Without the images, set down each entry exactly.

BEGIN THE INPUT

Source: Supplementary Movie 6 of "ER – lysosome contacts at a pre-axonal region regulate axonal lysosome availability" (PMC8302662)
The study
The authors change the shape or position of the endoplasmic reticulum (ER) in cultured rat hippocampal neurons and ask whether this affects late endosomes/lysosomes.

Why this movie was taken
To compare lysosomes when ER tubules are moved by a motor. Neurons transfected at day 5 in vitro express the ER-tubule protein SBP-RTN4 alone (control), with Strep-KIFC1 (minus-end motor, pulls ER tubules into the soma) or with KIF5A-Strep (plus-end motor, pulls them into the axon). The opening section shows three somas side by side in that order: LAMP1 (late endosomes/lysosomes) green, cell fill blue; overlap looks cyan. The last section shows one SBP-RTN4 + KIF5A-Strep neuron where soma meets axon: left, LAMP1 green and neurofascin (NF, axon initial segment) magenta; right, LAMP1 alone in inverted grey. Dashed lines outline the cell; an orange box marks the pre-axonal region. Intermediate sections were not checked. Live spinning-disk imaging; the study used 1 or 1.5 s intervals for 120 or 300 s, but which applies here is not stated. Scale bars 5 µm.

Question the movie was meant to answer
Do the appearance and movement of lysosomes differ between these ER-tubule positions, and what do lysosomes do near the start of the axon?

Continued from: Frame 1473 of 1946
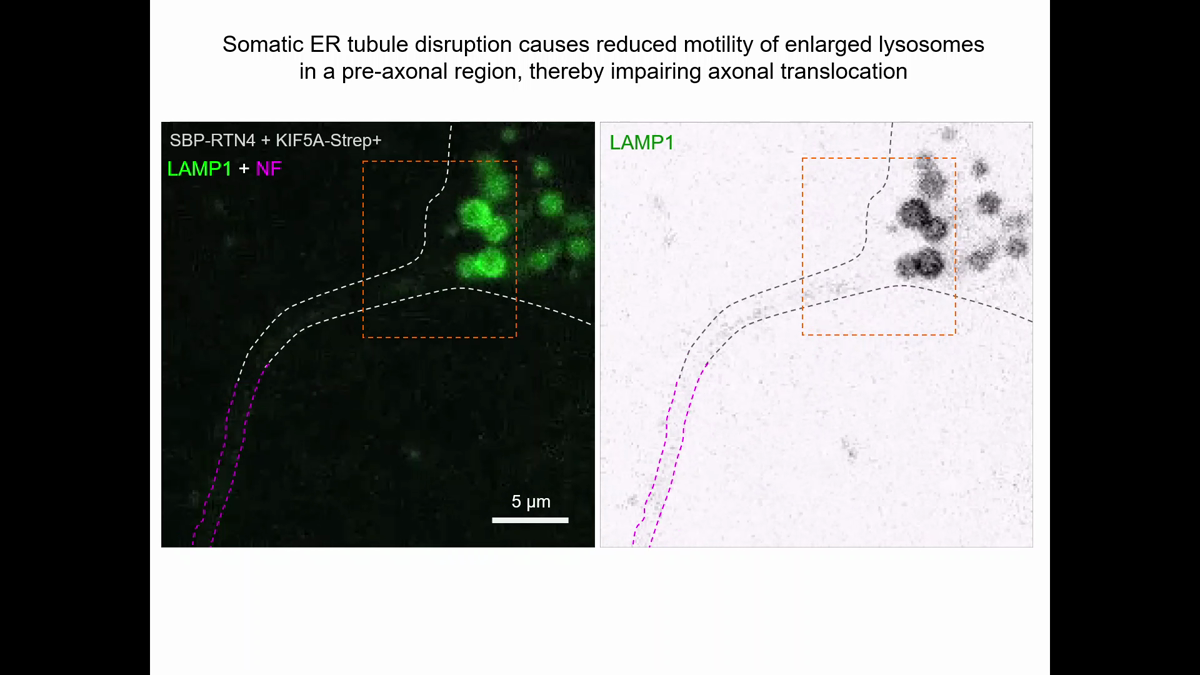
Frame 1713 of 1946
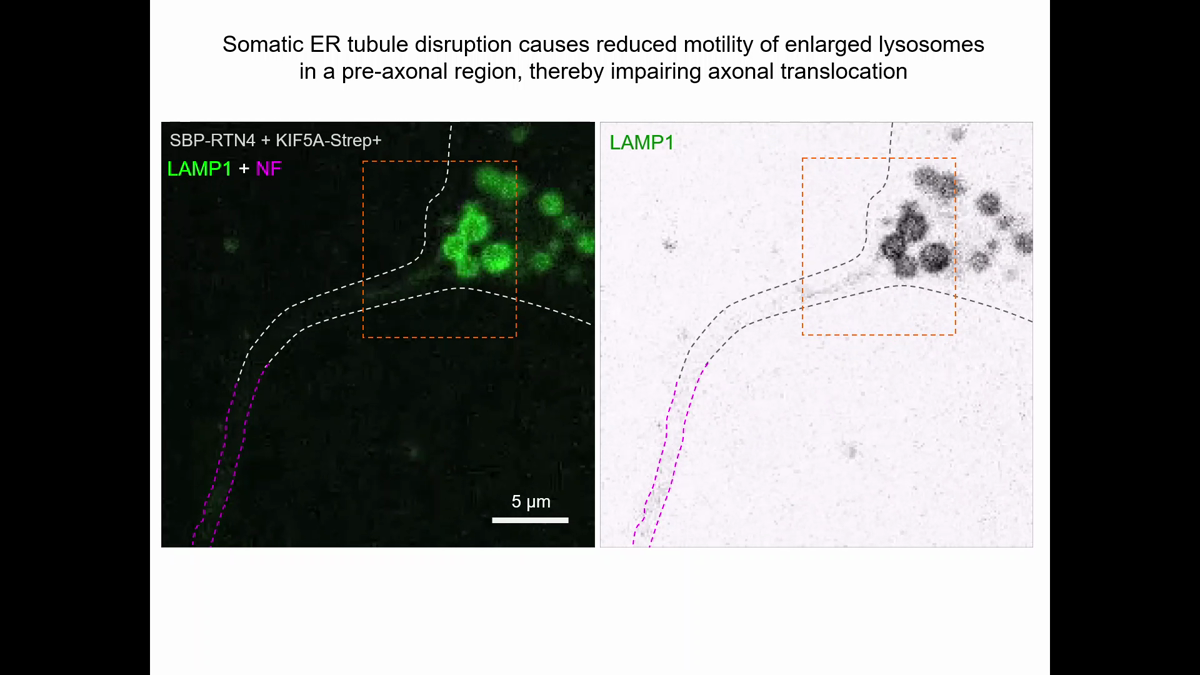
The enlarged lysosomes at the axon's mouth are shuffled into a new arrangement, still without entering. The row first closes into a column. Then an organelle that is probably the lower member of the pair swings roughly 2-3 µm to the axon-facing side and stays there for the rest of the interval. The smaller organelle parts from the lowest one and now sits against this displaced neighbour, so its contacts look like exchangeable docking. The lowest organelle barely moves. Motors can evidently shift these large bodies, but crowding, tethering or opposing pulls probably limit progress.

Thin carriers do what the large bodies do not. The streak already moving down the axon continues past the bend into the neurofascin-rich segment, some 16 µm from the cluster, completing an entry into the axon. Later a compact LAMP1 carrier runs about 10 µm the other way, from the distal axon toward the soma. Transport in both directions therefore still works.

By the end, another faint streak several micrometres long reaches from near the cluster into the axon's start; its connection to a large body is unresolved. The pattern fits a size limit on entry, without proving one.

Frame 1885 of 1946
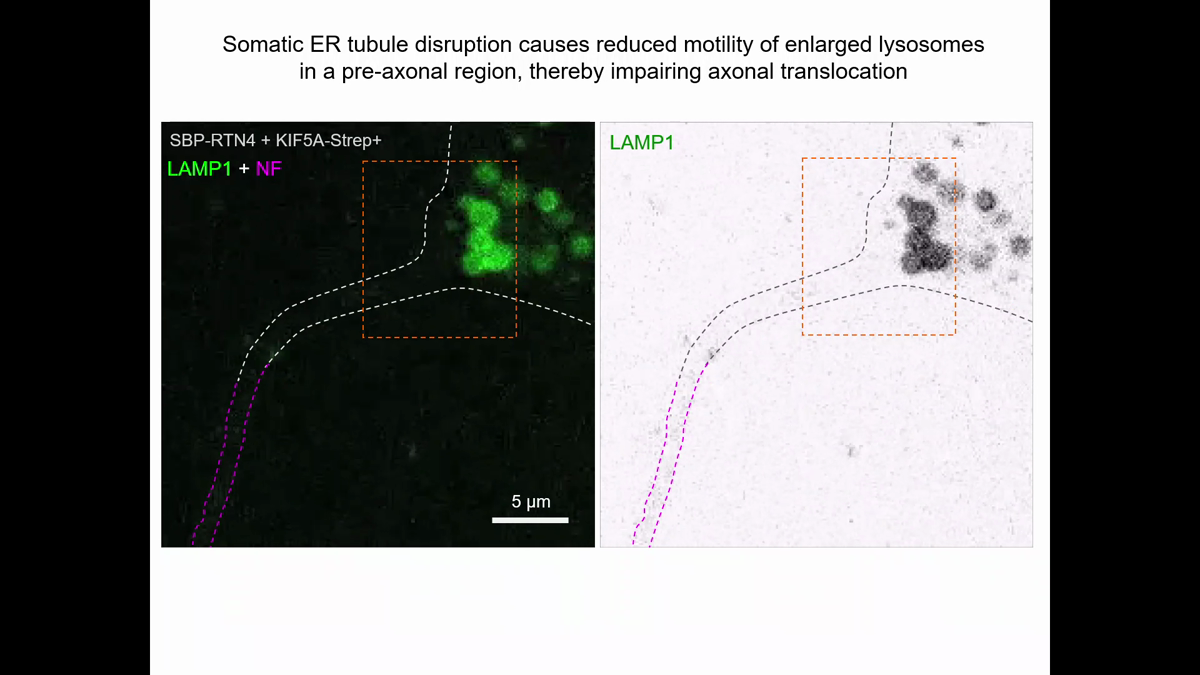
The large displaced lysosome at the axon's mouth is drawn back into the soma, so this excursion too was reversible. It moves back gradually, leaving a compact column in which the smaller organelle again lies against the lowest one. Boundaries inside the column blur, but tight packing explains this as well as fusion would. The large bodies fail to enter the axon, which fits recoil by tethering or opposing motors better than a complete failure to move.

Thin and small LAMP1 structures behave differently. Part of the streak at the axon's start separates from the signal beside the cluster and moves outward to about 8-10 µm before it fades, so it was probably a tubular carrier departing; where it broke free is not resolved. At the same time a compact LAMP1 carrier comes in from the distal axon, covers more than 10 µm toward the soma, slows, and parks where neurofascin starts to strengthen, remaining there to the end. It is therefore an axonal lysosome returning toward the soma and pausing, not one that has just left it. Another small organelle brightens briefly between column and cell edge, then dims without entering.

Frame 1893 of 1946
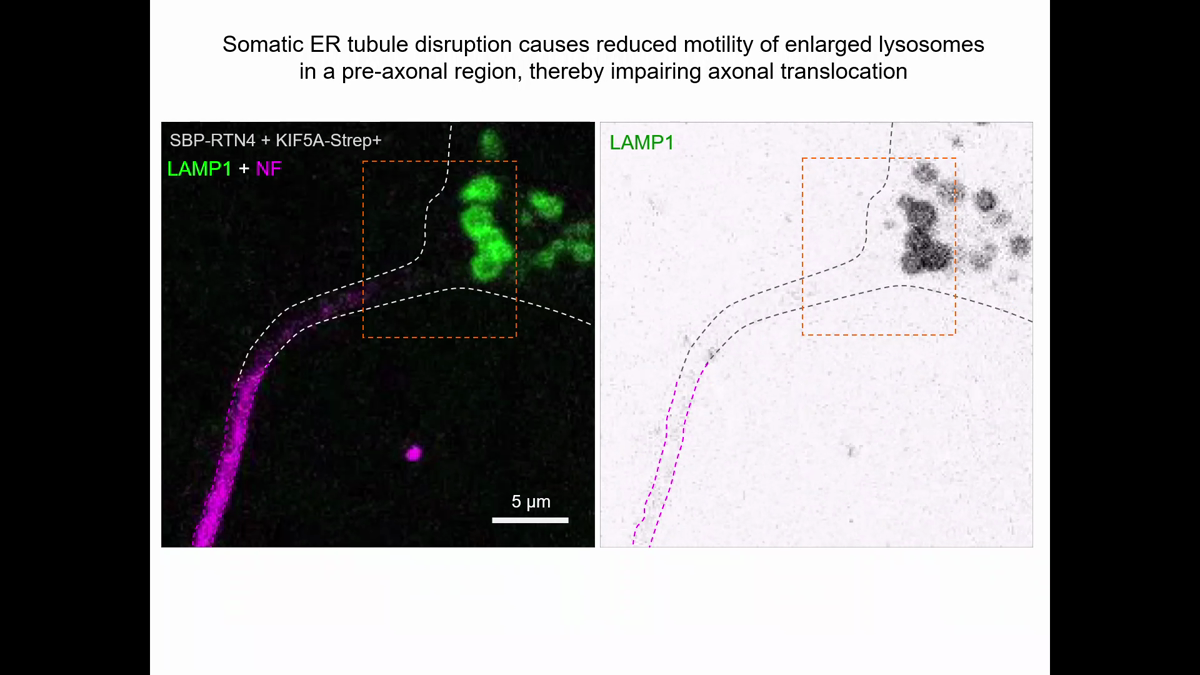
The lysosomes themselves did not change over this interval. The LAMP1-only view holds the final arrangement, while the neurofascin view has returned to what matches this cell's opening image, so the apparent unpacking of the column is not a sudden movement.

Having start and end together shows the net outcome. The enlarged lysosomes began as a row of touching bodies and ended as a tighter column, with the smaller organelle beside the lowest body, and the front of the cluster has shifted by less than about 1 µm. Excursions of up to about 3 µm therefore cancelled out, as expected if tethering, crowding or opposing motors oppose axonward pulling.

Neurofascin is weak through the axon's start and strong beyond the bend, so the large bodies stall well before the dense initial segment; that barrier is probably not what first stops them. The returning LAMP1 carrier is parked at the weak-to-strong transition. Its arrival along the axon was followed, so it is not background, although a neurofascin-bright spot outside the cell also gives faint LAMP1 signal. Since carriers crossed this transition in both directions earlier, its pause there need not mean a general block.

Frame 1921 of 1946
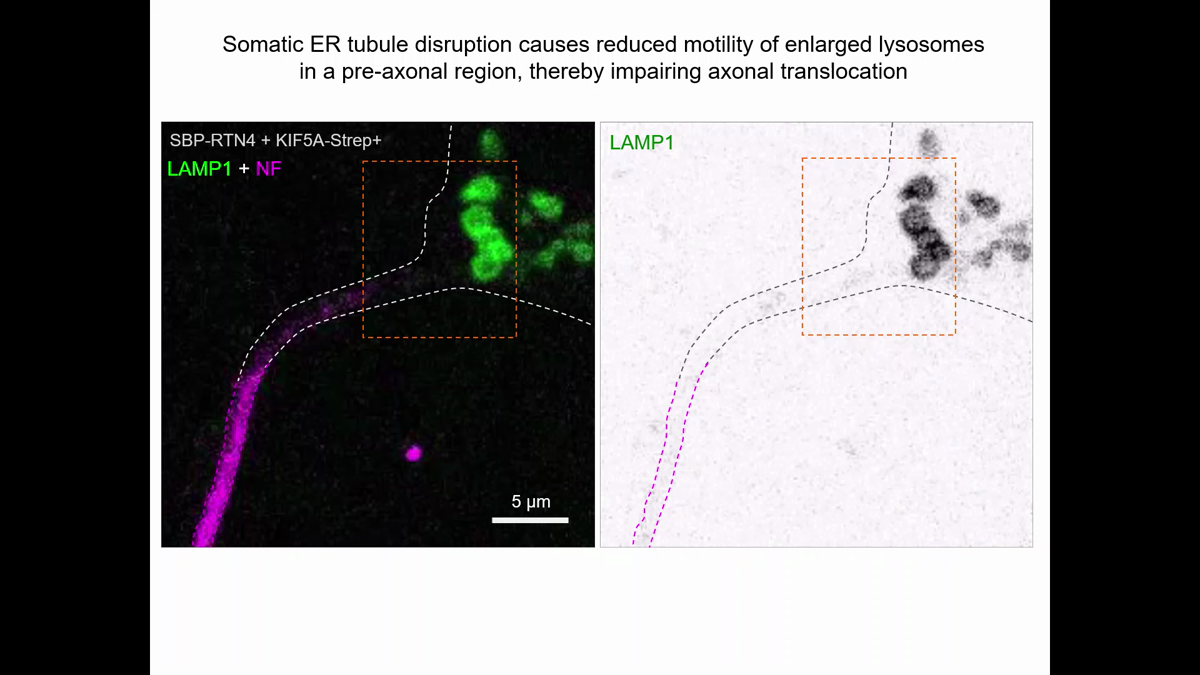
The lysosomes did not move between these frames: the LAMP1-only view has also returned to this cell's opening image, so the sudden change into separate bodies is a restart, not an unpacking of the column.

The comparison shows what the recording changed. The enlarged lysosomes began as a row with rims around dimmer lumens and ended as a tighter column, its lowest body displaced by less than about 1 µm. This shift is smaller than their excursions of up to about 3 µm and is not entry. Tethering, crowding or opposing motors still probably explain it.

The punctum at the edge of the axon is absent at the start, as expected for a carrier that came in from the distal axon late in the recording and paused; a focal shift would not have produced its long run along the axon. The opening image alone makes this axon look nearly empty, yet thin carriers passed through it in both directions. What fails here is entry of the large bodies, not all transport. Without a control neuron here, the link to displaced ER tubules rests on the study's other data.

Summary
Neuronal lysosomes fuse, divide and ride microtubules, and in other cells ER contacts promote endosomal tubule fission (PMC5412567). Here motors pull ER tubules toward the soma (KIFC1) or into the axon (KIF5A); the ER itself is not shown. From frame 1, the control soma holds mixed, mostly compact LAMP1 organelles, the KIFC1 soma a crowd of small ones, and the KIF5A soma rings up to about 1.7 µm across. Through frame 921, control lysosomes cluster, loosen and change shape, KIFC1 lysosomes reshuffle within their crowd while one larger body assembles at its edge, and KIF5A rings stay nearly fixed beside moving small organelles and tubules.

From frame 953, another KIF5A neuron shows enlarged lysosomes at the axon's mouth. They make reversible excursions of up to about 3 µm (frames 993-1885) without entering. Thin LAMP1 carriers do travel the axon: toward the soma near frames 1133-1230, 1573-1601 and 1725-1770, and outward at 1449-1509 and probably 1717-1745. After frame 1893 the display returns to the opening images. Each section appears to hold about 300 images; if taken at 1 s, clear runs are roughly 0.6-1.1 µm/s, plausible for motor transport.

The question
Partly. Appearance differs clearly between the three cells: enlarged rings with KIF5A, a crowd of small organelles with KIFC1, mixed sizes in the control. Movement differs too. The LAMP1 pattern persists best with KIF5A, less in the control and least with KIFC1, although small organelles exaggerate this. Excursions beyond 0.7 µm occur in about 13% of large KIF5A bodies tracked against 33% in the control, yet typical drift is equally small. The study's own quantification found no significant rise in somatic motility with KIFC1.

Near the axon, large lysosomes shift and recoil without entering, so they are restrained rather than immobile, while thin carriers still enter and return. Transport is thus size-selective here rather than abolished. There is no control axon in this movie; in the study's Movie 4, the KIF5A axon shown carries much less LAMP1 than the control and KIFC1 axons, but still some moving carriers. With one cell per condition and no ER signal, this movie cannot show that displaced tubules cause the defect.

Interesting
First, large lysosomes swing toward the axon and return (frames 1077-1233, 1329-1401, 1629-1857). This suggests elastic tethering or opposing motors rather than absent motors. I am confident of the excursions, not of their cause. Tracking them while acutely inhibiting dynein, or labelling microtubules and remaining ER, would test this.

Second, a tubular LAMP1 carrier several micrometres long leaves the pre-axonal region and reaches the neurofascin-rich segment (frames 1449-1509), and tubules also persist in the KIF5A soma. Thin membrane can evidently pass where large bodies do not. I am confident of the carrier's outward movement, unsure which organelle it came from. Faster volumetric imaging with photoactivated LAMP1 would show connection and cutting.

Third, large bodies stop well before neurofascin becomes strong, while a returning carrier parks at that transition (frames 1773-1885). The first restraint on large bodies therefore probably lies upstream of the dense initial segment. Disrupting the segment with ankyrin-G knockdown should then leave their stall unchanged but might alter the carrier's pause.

END THE INPUT

— THE ANSWER —
Source: Supplementary Movie 6 of "ER – lysosome contacts at a pre-axonal region regulate axonal lysosome availability" (PMC8302662)
The study
The authors change the shape or position of the endoplasmic reticulum (ER) in cultured rat hippocampal neurons and ask whether this affects late endosomes/lysosomes.

Why this movie was taken
To compare lysosomes when ER tubules are moved by a motor. Neurons transfected at day 5 in vitro express the ER-tubule protein SBP-RTN4 alone (control), with Strep-KIFC1 (minus-end motor, pulls ER tubules into the soma) or with KIF5A-Strep (plus-end motor, pulls them into the axon). The opening section shows three somas side by side in that order: LAMP1 (late endosomes/lysosomes) green, cell fill blue; overlap looks cyan. The last section shows one SBP-RTN4 + KIF5A-Strep neuron where soma meets axon: left, LAMP1 green and neurofascin (NF, axon initial segment) magenta; right, LAMP1 alone in inverted grey. Dashed lines outline the cell; an orange box marks the pre-axonal region. Intermediate sections were not checked. Live spinning-disk imaging; the study used 1 or 1.5 s intervals for 120 or 300 s, but which applies here is not stated. Scale bars 5 µm.

Question the movie was meant to answer
Do the appearance and movement of lysosomes differ between these ER-tubule positions, and what do lysosomes do near the start of the axon?

Continued from: Frame 1473 of 1946
Frame 1713 of 1946
The enlarged lysosomes at the axon's mouth are shuffled into a new arrangement, still without entering. The row first closes into a column. Then an organelle that is probably the lower member of the pair swings roughly 2-3 µm to the axon-facing side and stays there for the rest of the interval. The smaller organelle parts from the lowest one and now sits against this displaced neighbour, so its contacts look like exchangeable docking. The lowest organelle barely moves. Motors can evidently shift these large bodies, but crowding, tethering or opposing pulls probably limit progress.

Thin carriers do what the large bodies do not. The streak already moving down the axon continues past the bend into the neurofascin-rich segment, some 16 µm from the cluster, completing an entry into the axon. Later a compact LAMP1 carrier runs about 10 µm the other way, from the distal axon toward the soma. Transport in both directions therefore still works.

By the end, another faint streak several micrometres long reaches from near the cluster into the axon's start; its connection to a large body is unresolved. The pattern fits a size limit on entry, without proving one.

Frame 1885 of 1946
The large displaced lysosome at the axon's mouth is drawn back into the soma, so this excursion too was reversible. It moves back gradually, leaving a compact column in which the smaller organelle again lies against the lowest one. Boundaries inside the column blur, but tight packing explains this as well as fusion would. The large bodies fail to enter the axon, which fits recoil by tethering or opposing motors better than a complete failure to move.

Thin and small LAMP1 structures behave differently. Part of the streak at the axon's start separates from the signal beside the cluster and moves outward to about 8-10 µm before it fades, so it was probably a tubular carrier departing; where it broke free is not resolved. At the same time a compact LAMP1 carrier comes in from the distal axon, covers more than 10 µm toward the soma, slows, and parks where neurofascin starts to strengthen, remaining there to the end. It is therefore an axonal lysosome returning toward the soma and pausing, not one that has just left it. Another small organelle brightens briefly between column and cell edge, then dims without entering.

Frame 1893 of 1946
The lysosomes themselves did not change over this interval. The LAMP1-only view holds the final arrangement, while the neurofascin view has returned to what matches this cell's opening image, so the apparent unpacking of the column is not a sudden movement.

Having start and end together shows the net outcome. The enlarged lysosomes began as a row of touching bodies and ended as a tighter column, with the smaller organelle beside the lowest body, and the front of the cluster has shifted by less than about 1 µm. Excursions of up to about 3 µm therefore cancelled out, as expected if tethering, crowding or opposing motors oppose axonward pulling.

Neurofascin is weak through the axon's start and strong beyond the bend, so the large bodies stall well before the dense initial segment; that barrier is probably not what first stops them. The returning LAMP1 carrier is parked at the weak-to-strong transition. Its arrival along the axon was followed, so it is not background, although a neurofascin-bright spot outside the cell also gives faint LAMP1 signal. Since carriers crossed this transition in both directions earlier, its pause there need not mean a general block.

Frame 1921 of 1946
The lysosomes did not move between these frames: the LAMP1-only view has also returned to this cell's opening image, so the sudden change into separate bodies is a restart, not an unpacking of the column.

The comparison shows what the recording changed. The enlarged lysosomes began as a row with rims around dimmer lumens and ended as a tighter column, its lowest body displaced by less than about 1 µm. This shift is smaller than their excursions of up to about 3 µm and is not entry. Tethering, crowding or opposing motors still probably explain it.

The punctum at the edge of the axon is absent at the start, as expected for a carrier that came in from the distal axon late in the recording and paused; a focal shift would not have produced its long run along the axon. The opening image alone makes this axon look nearly empty, yet thin carriers passed through it in both directions. What fails here is entry of the large bodies, not all transport. Without a control neuron here, the link to displaced ER tubules rests on the study's other data.

Summary
Neuronal lysosomes fuse, divide and ride microtubules, and in other cells ER contacts promote endosomal tubule fission (PMC5412567). Here motors pull ER tubules toward the soma (KIFC1) or into the axon (KIF5A); the ER itself is not shown. From frame 1, the control soma holds mixed, mostly compact LAMP1 organelles, the KIFC1 soma a crowd of small ones, and the KIF5A soma rings up to about 1.7 µm across. Through frame 921, control lysosomes cluster, loosen and change shape, KIFC1 lysosomes reshuffle within their crowd while one larger body assembles at its edge, and KIF5A rings stay nearly fixed beside moving small organelles and tubules.

From frame 953, another KIF5A neuron shows enlarged lysosomes at the axon's mouth. They make reversible excursions of up to about 3 µm (frames 993-1885) without entering. Thin LAMP1 carriers do travel the axon: toward the soma near frames 1133-1230, 1573-1601 and 1725-1770, and outward at 1449-1509 and probably 1717-1745. After frame 1893 the display returns to the opening images. Each section appears to hold about 300 images; if taken at 1 s, clear runs are roughly 0.6-1.1 µm/s, plausible for motor transport.

The question
Partly. Appearance differs clearly between the three cells: enlarged rings with KIF5A, a crowd of small organelles with KIFC1, mixed sizes in the control. Movement differs too. The LAMP1 pattern persists best with KIF5A, less in the control and least with KIFC1, although small organelles exaggerate this. Excursions beyond 0.7 µm occur in about 13% of large KIF5A bodies tracked against 33% in the control, yet typical drift is equally small. The study's own quantification found no significant rise in somatic motility with KIFC1.

Near the axon, large lysosomes shift and recoil without entering, so they are restrained rather than immobile, while thin carriers still enter and return. Transport is thus size-selective here rather than abolished. There is no control axon in this movie; in the study's Movie 4, the KIF5A axon shown carries much less LAMP1 than the control and KIFC1 axons, but still some moving carriers. With one cell per condition and no ER signal, this movie cannot show that displaced tubules cause the defect.

Interesting
First, large lysosomes swing toward the axon and return (frames 1077-1233, 1329-1401, 1629-1857). This suggests elastic tethering or opposing motors rather than absent motors. I am confident of the excursions, not of their cause. Tracking them while acutely inhibiting dynein, or labelling microtubules and remaining ER, would test this.

Second, a tubular LAMP1 carrier several micrometres long leaves the pre-axonal region and reaches the neurofascin-rich segment (frames 1449-1509), and tubules also persist in the KIF5A soma. Thin membrane can evidently pass where large bodies do not. I am confident of the carrier's outward movement, unsure which organelle it came from. Faster volumetric imaging with photoactivated LAMP1 would show connection and cutting.

Third, large bodies stop well before neurofascin becomes strong, while a returning carrier parks at that transition (frames 1773-1885). The first restraint on large bodies therefore probably lies upstream of the dense initial segment. Disrupting the segment with ankyrin-G knockdown should then leave their stall unchanged but might alter the carrier's pause.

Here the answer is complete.